PostPosted: Tue Nov 25, 2003 9:16 pm Reply with quote
Koumi addict wrote:
I've been noticing lately that more and more CD's from Japan are undergoing to such technology.


More and more, we live in a DRM (digital rights management) world. CDs and DVDs are just two examples of how intellectual property has changed since the 70s.

In the 70s, if you bought a record, you had a "raw" format. What was on the record was, exactly, what you would hear. Anyone with a pin and something that could spin fast enough would be able to reproduce the music. In the 80s-90s, if you bought a CD, and could interpret the dots (i.e. with a laser) you could produce the music, much as it might be if you were listening to the grooves on a record.

Now, in the 2000s, CDs contain extraneous data that your CD Player automatically adjusts for. Now, the CD doesn't read "0001011100", it reads "000XX10X11X10X0" -- and the CD Player just skips the bad data ... but if you try to rip the CD to a digital format, it will pick up the bad data and make the sound all messed up. This, of course, doesn't always work as planned, as some CD players _do_ read the bad data and play it! CDs didn't initially support any kind of protection scheme, so these ad-hoc additions actually RUIN what the CD is supposed to be like.

When they developed DVDs, however, they expected the need for protection, so they wrote "CSS". CSS-encoded data is not the actual audio. Instead, it is data that when decrypted BECOMES the data necessary for the audio.. which is MPEG-2 and is another complex mathematical decryption... so something that looks like this: "AB6F391A2B0" (CSS'ed) then becomes "01000100110" (without CSS), which then can be played by the DVD player.

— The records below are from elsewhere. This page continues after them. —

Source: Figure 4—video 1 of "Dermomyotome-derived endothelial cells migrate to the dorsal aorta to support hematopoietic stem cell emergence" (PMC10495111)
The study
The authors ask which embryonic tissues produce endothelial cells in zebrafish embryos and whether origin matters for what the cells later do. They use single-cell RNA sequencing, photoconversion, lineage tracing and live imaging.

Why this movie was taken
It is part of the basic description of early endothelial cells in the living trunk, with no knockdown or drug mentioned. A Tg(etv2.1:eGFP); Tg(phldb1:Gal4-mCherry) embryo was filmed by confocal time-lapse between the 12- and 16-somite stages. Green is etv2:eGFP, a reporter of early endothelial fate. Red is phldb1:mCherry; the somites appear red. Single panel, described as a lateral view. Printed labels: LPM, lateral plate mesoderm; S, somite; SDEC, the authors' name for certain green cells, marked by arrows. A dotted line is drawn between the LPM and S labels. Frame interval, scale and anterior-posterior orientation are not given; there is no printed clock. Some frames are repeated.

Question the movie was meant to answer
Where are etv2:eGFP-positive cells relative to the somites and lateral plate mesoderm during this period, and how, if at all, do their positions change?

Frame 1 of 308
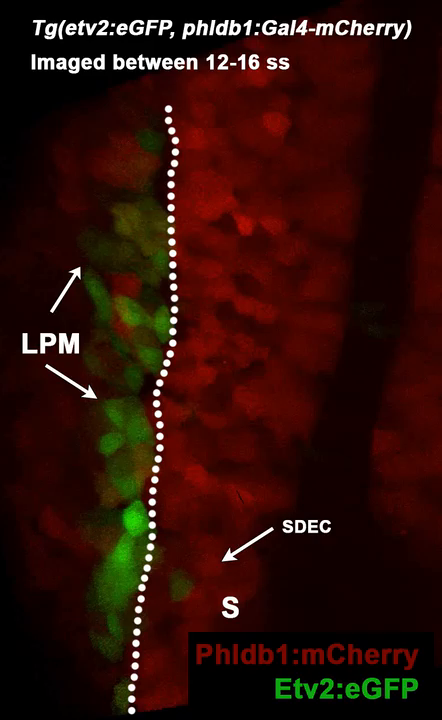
The trunk of this embryo is setting aside its first blood-vessel cells while the somites are still being added. In zebrafish, Etv2 is an ETS transcription factor that switches mesoderm toward endothelial and some blood fates; most such angioblasts are known to arise in the paired lateral plate mesoderm, then migrate to the midline beneath the somites and assemble the dorsal aorta and cardinal vein. The movie asks whether all etv2-positive cells begin in that strip, or whether some appear among the somites.

At the start, most etv2:eGFP cells lie in the lateral plate, packed in a narrow column along the somite border. Their reporter levels differ widely, from barely detectable to intense, so they have probably not switched on etv2 in synchrony. Some also carry phldb1:mCherry, which is strongest in the somites but not exclusive to them, so mCherry alone cannot prove somite origin.

One weakly eGFP-positive cell, near the SDEC arrow, already sits on the somite side, separate from the column. Its dimness would fit recent etv2 activation in place, but a single frame cannot exclude an early migrant from the lateral plate, or a cell lying above or below the somite. The unlabelled band medial to the somites is probably the axial midline, the angioblasts' usual destination.

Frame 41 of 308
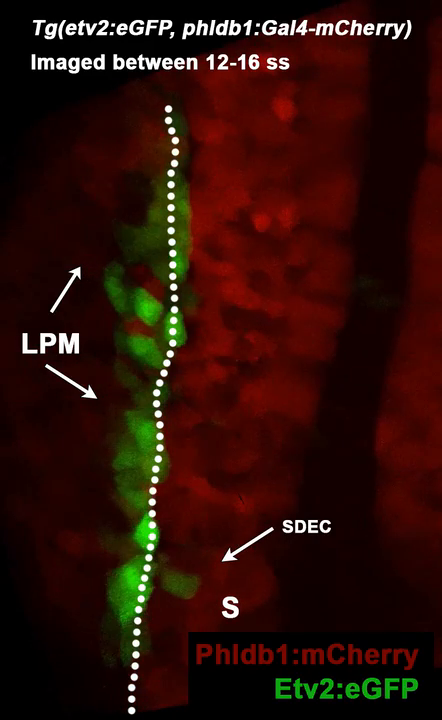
The angioblasts in the lateral plate are converging on the midline as a cohesive column, and several edge cells now lie across the dotted line, which stays in place over this interval. The lateral parts of the upper somites move medially about three-quarters as far as the column edge, while their medial parts and the axial band hardly advance. The somites are therefore probably narrowing from the lateral side and the column is following their edge, so most of this movement is whole-tissue convergence, not entry into the somite. Some active motility is likely too, since the brightest cell briefly tapers laterally, then becomes compact further medially, as a migrating cell would when it retracts its rear.

eGFP rises in many column cells, consistent with continuing etv2 activation and reporter build-up.

The SDEC stays near its original place, brightens and lengthens until its lateral end nearly reaches the column. It was not seen leaving the lateral plate, so local activation is plausible, although its earlier origin and depth remain unknown. A second, unlabelled faint eGFP spot appears just inside the mCherry-positive somite edge beside the upper column, where none was detectable at the start. It could be another somite-side cell switching on etv2, or a lateral plate cell coming into the imaged depth.

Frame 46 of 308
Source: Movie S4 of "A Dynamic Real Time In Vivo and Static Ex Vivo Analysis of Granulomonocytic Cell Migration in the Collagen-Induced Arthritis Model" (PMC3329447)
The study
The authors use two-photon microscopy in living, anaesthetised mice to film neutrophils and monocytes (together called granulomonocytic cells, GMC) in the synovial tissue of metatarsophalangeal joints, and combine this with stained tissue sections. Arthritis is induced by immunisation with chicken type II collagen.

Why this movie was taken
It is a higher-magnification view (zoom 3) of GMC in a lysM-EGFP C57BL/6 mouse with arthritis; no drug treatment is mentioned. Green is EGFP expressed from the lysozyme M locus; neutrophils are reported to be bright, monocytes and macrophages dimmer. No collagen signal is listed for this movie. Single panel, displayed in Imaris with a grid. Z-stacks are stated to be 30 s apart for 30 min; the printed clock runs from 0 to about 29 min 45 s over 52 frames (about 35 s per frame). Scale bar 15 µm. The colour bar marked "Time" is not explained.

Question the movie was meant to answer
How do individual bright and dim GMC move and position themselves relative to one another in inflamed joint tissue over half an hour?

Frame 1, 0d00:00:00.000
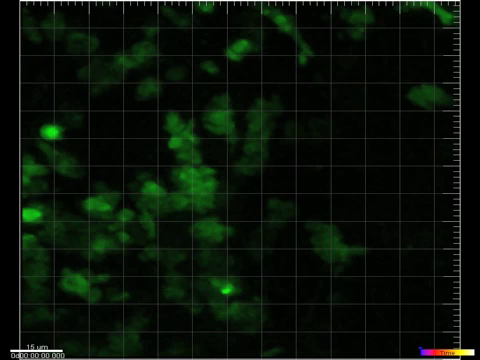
The synovium of this arthritic metatarsophalangeal joint is already heavily infiltrated by myeloid cells, as expected once an immune response to type II collagen recruits them from the blood; a healthy joint filmed in the same study shows only a few labelled cells. In inflamed tissues, neutrophils crawl faster than most immune cells, guided by attractants such as LTB4, chemokines and C5a (PMC9038224), while monocytes arrive, slow down and differentiate into macrophages. Both express lysozyme M, so both carry EGFP; brightness is a guide to identity rather than proof, since depth also dims a cell.

Two compact, bright cells at the left, about 5 µm across at half brightness, are probably neutrophils. A bright body below the central group is smaller, 3–4 µm, and lies in a dim halo, so it could be a shrunken cell, a remnant, or the brightest part of a larger cell. Most labelled cells are dimmer, larger and irregular, fitting monocytes or macrophages, and many press together in a central aggregate whose individual borders are hard to resolve. Some may simply overlap in depth. A slender cell over 20 µm long near the top is stretched out, perhaps migrating or moulded along a matrix fibre or vessel. The right side holds few labelled cells, but vessels, fibroblasts and collagen are unlabelled, so that space need not be empty.

One frame cannot reveal motility. The next half hour tests whether bright cells travel among dim ones that stay put, and whether the aggregate gains or loses members.

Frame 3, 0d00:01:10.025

The reason for this is because the companies didn't want people to copy their CDs and DVDs. CDs, however, hadn't been designed with encryption in mind. If someone writes a new standard for CDs, one with encryption, it would make any CDs that used that standard to be incompatible with standard CD players.

DVDs, however, were designed with that feature in mind.. and everything was going okay until someone realized you could just copy a DVD bit-by-bit and produce an exact copy.. and then in 2000, DeCSS came along, and the secret was out.. which has lead to even further growth of DVD rippers.

If things remain unchanged, the next big media technology (cubes? ;)) will have even more encryption, to try to prevent people from making illegal copies.. and (invariably) it won't last long before someone breaks it.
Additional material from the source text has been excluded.